Hi, I tried searching on the web and in the forum but this subject has too many terms that may be misleading.
So, is there a way to know how much time was spent working on a session? I mean, in case one charges by the hour to a specific custemer, if there’s a way to say “ok, I spent this amount of hours recording, this mixing and this mastering” (pretty lame example, but I hope I get the idea through).
I ask this before suggesting an idea for Ardour in case there’s a value hidden somewhere in the session file that at least states how much time was spent in the session.
However, I don’t know what platform you are on and my example isn’t open source. I actually ended up just making a note of the time I started and finished and added them to a spreadsheet which worked out total time.
However, after absentmindedly leaving the DAW open and plugin running too many times and/or not keeping track of time, I moved to charging by final length of song/project and number of tracks involved giving the customer a very accurate figure upfront
Thanks for the reply. Especially since I’m starting with this keep-track-of-time-for-charging-purposes and a sometimes a good advice is better than a plugin.
Yup, the “ProjectTime” plugin was exactly what I was looking for. I now have something to make more concrete for web searches.
And, by the way, I’m under Linux and, yes, an open source solution would be optimal. Just in case anyone else has any other solution that’s out there.

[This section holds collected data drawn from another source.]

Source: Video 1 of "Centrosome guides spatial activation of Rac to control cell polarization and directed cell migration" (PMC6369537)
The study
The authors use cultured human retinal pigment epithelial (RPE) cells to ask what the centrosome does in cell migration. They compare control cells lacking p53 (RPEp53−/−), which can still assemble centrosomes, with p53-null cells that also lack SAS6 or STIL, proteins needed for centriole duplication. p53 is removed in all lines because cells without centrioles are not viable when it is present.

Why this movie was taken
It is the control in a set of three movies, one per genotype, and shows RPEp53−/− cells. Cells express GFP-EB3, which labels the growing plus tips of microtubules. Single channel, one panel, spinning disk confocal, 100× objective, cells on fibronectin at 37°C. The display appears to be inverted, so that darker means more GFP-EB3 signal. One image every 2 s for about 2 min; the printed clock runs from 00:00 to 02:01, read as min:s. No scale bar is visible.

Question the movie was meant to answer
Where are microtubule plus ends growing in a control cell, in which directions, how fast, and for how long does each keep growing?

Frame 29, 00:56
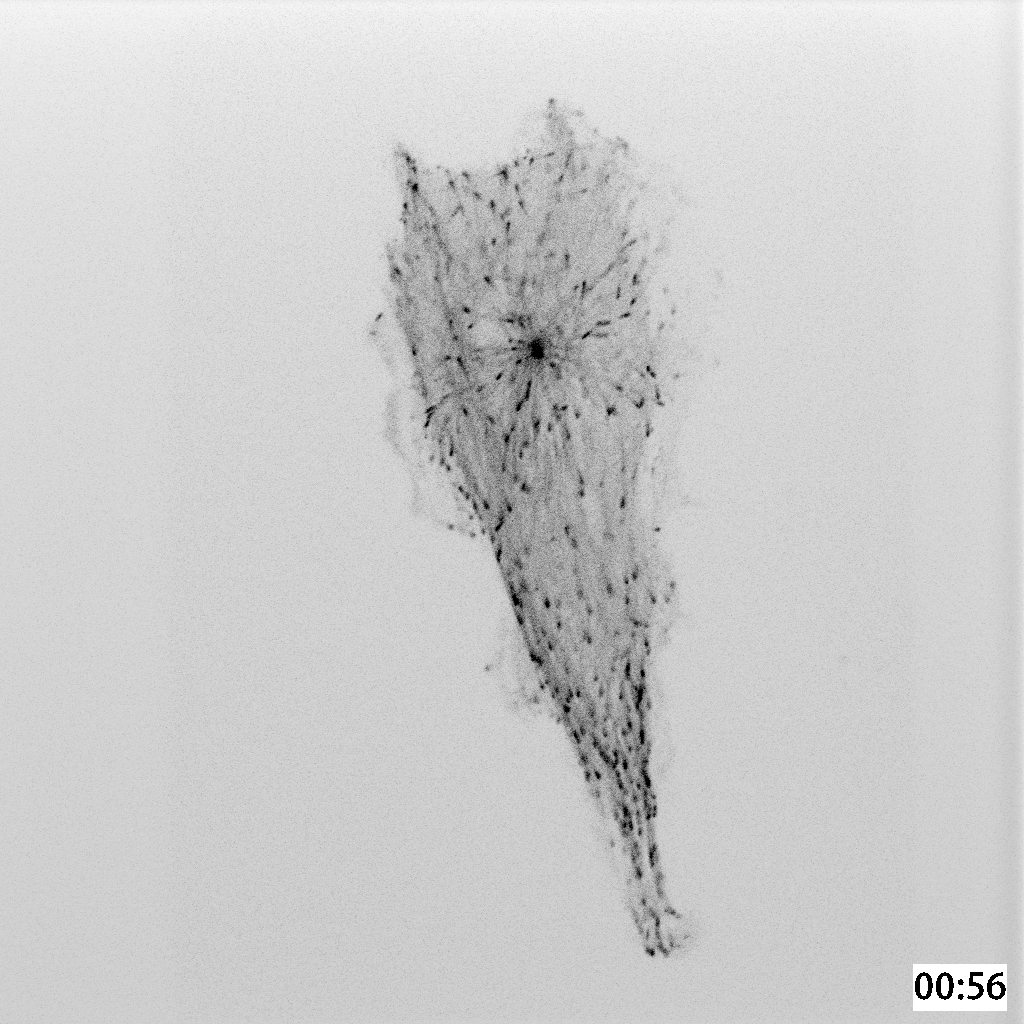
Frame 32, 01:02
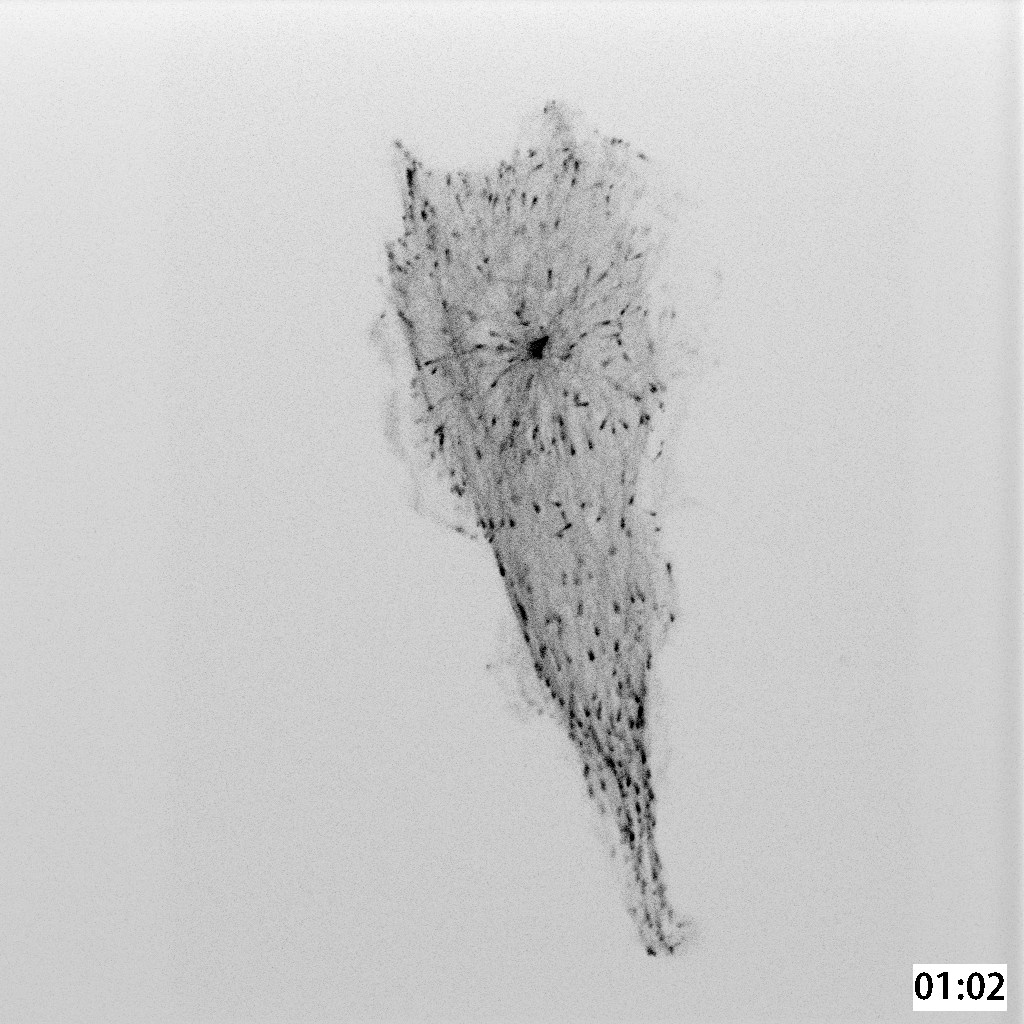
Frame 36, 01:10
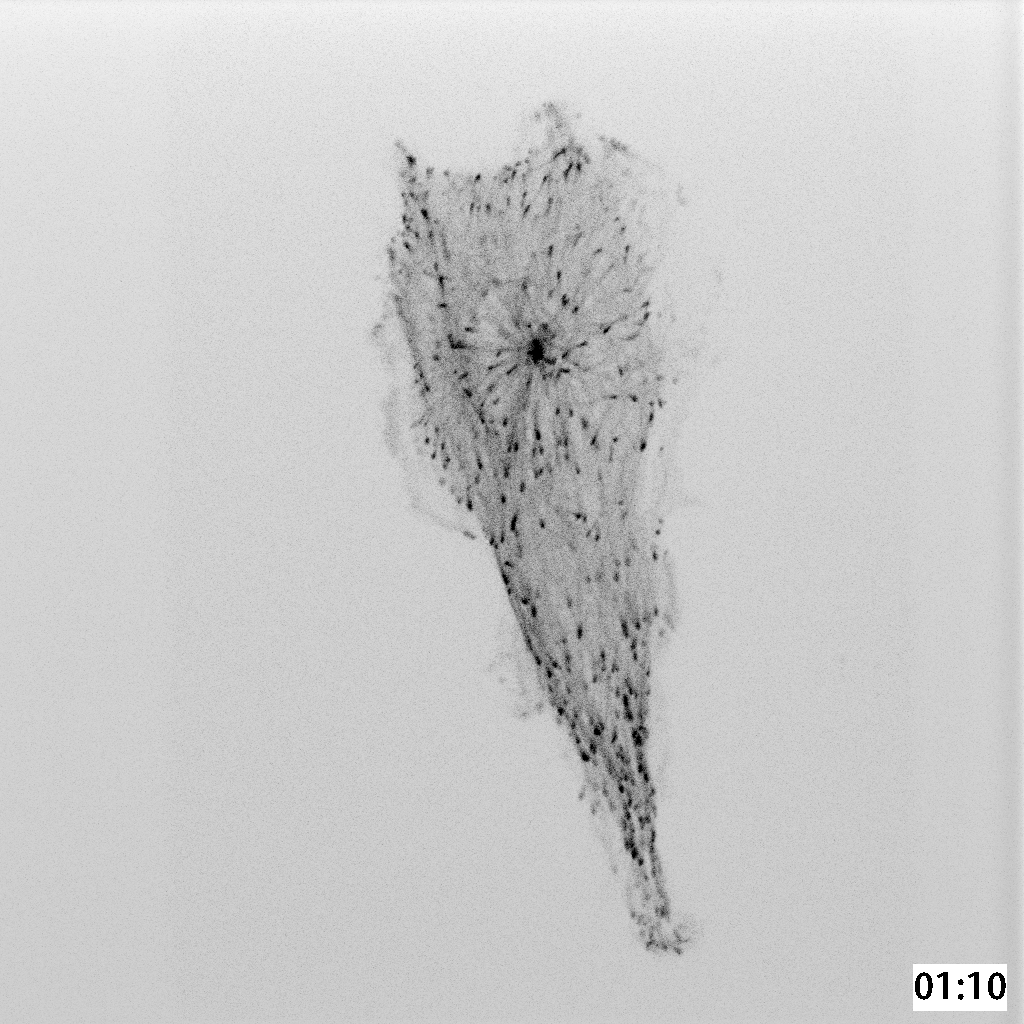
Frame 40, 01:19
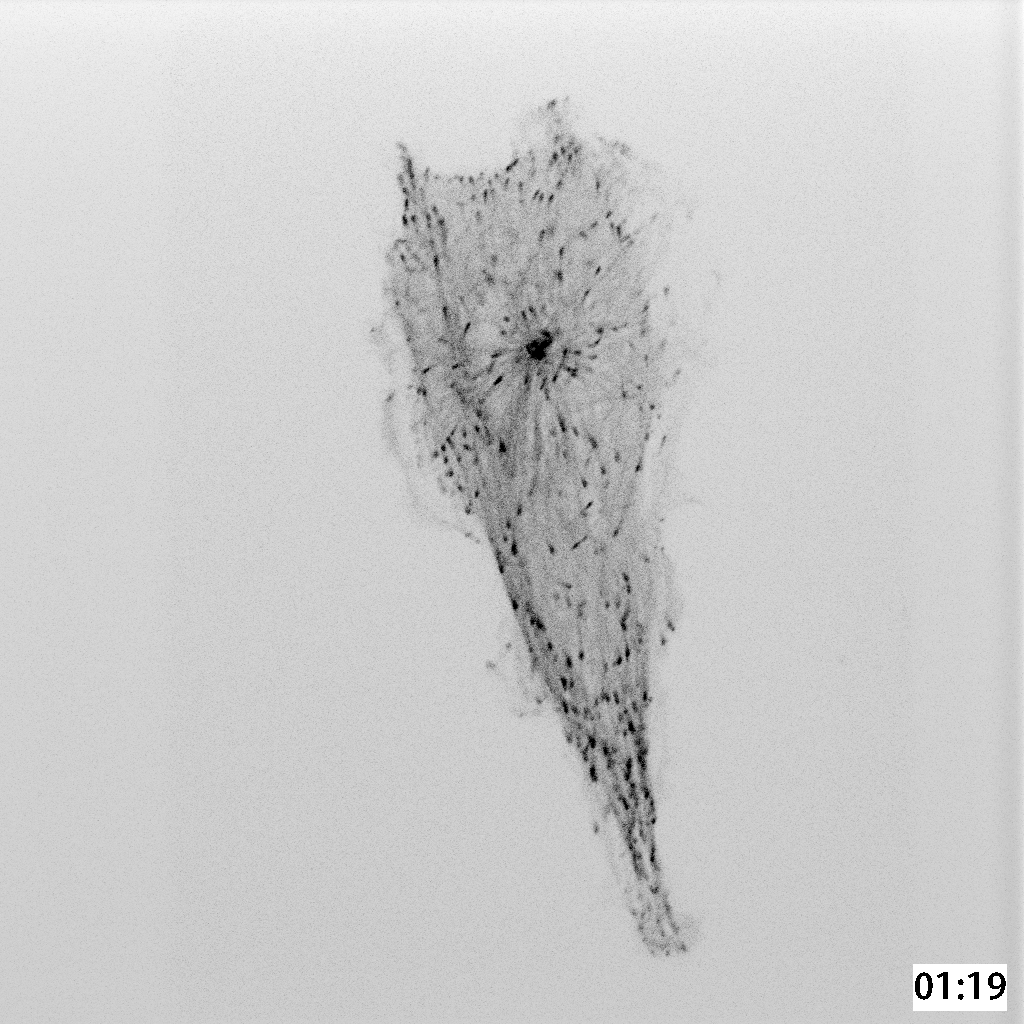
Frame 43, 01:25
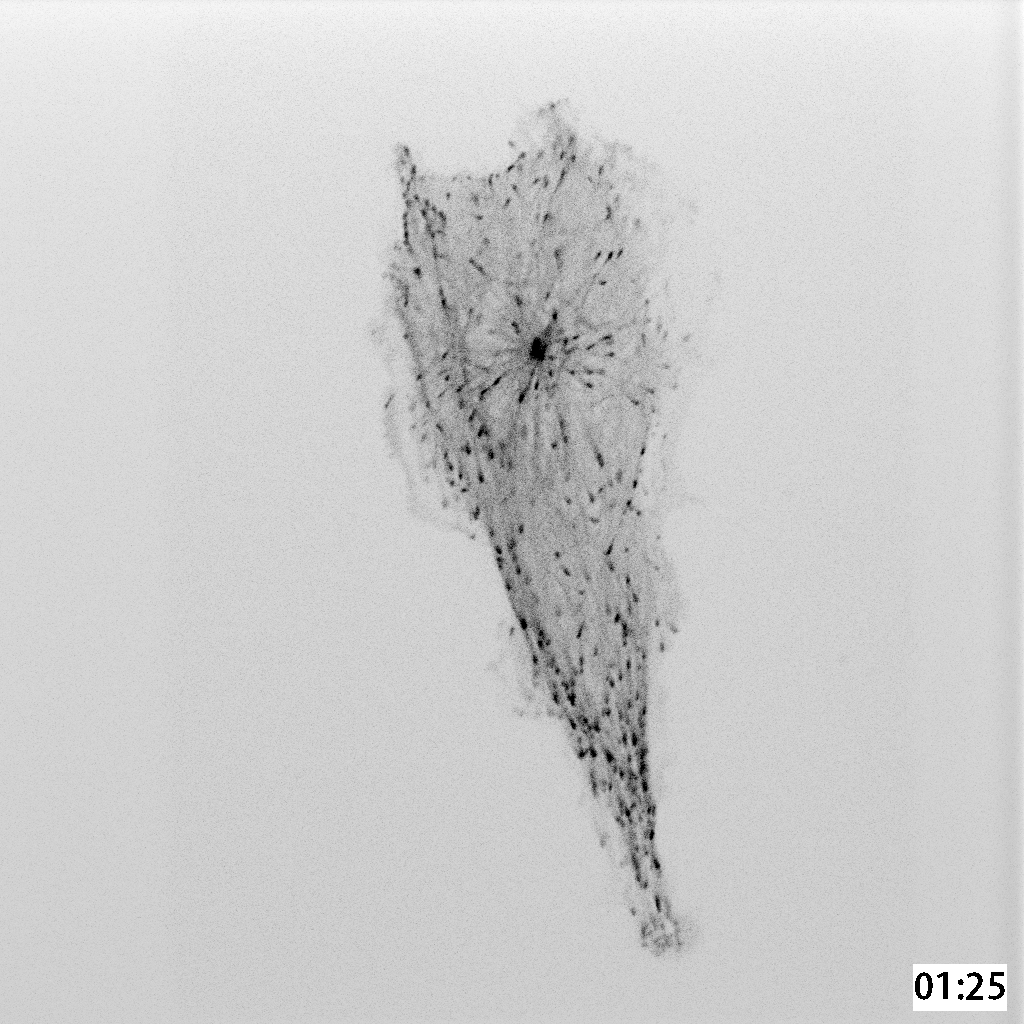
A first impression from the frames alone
Long tangential microtubule bundles that bypass the centrosome become conspicuous in the second minute. Seen: in the first half minute this flank shows mostly radial or diffuse fibres. From about 00:54, and clearly from 01:00 to 02:01, one to two long, nearly straight fibres carrying weak GFP-EB3 signal and comets run from the horn obliquely toward the taper. They pass beside the focus rather than through it. The notes describe an essentially radial array and do not explain these fibres. Established: EB proteins bind weakly along the lattice, so bundles can show as faint lines; non-centrosomal arrays exist in many cells. Inference: the cell may be assembling or zippering a second, non-radial bundle system along the horn-to-tail axis, even though a working centrosome is present. Alternatives are a slow focal change revealing existing fibres, or centrosomal microtubules that bent and became aligned along tension lines. If control cells build such bundles, centriole-less cells might be using a system that is already there.

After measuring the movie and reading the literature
Side bundle beside the centrosome straightens, origin unresolved
In one control cell, a microtubule bundle running beside the centrosome becomes straighter and more continuous in the second minute, but parts of it were there from the start, its growing tips point outward like the rest of the cell, and where they start could not be established.

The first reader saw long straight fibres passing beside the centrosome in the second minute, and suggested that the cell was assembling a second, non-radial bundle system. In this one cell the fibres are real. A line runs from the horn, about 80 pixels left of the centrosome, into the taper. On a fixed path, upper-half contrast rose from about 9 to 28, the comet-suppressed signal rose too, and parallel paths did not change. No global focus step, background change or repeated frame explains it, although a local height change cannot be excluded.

Maybe it’s possible to use systemd to keep time of your sessions but a quick’n’dirty hack would be to use something like this
#!/bin/bash
# Where to log the info
LogFile=~/ArdourRunningTime.txt
# How long to wait before each new check if Ardour is still running
# Can be like 10s or 5m depending on desired granularity
Sleep=1m
Stop=0
# Wait for ardour to start
sleep 5
# Get the pid
Ard=`ps ax | grep ardour-6| grep -v grep | awk '{print $5}' `
#
StartTime=`date +%s`
while [ $Stop -ne 1 ]
do
sleep $Sleep
pidof $Ard > /dev/null
# If pidof can't find the Ardour process then finish up
if [ $? -ne 0 ];then
Stop=1
StopTime=`date +%s`
date >> $LogFile
RunningMin=`echo "scale=2;($StopTime-$StartTime)/60"|bc`
echo " Ardour was running for $RunningMin minutes" >> $LogFile
fi
done
Save it to ~/RunArdourTimer.sh and then add
bash ~/RunArdourTimer.sh &
before the exec line in the ardour start script.
The script requires that ‘bc’, the command line calculator, is installed.
I managed to get it open in LinVST/wine-staging but I don’t recommend it. Crashed on trying to access the log file. A native solution is always the answer!
On linux if you start from the command line you can use the “time” command:
$ time ardour
[… lots of messages from ardour …]
[… quit ardour …]
|real|2m16.980s|
|user|0m49.969s|
|sys|0m3.029s|
In that case, I suppose the only benefits in using something like Watson would be ability to tag a project (separate timings for recording, mixing, mastering, exporting etc) and the report command for easy transfer to invoice or similar.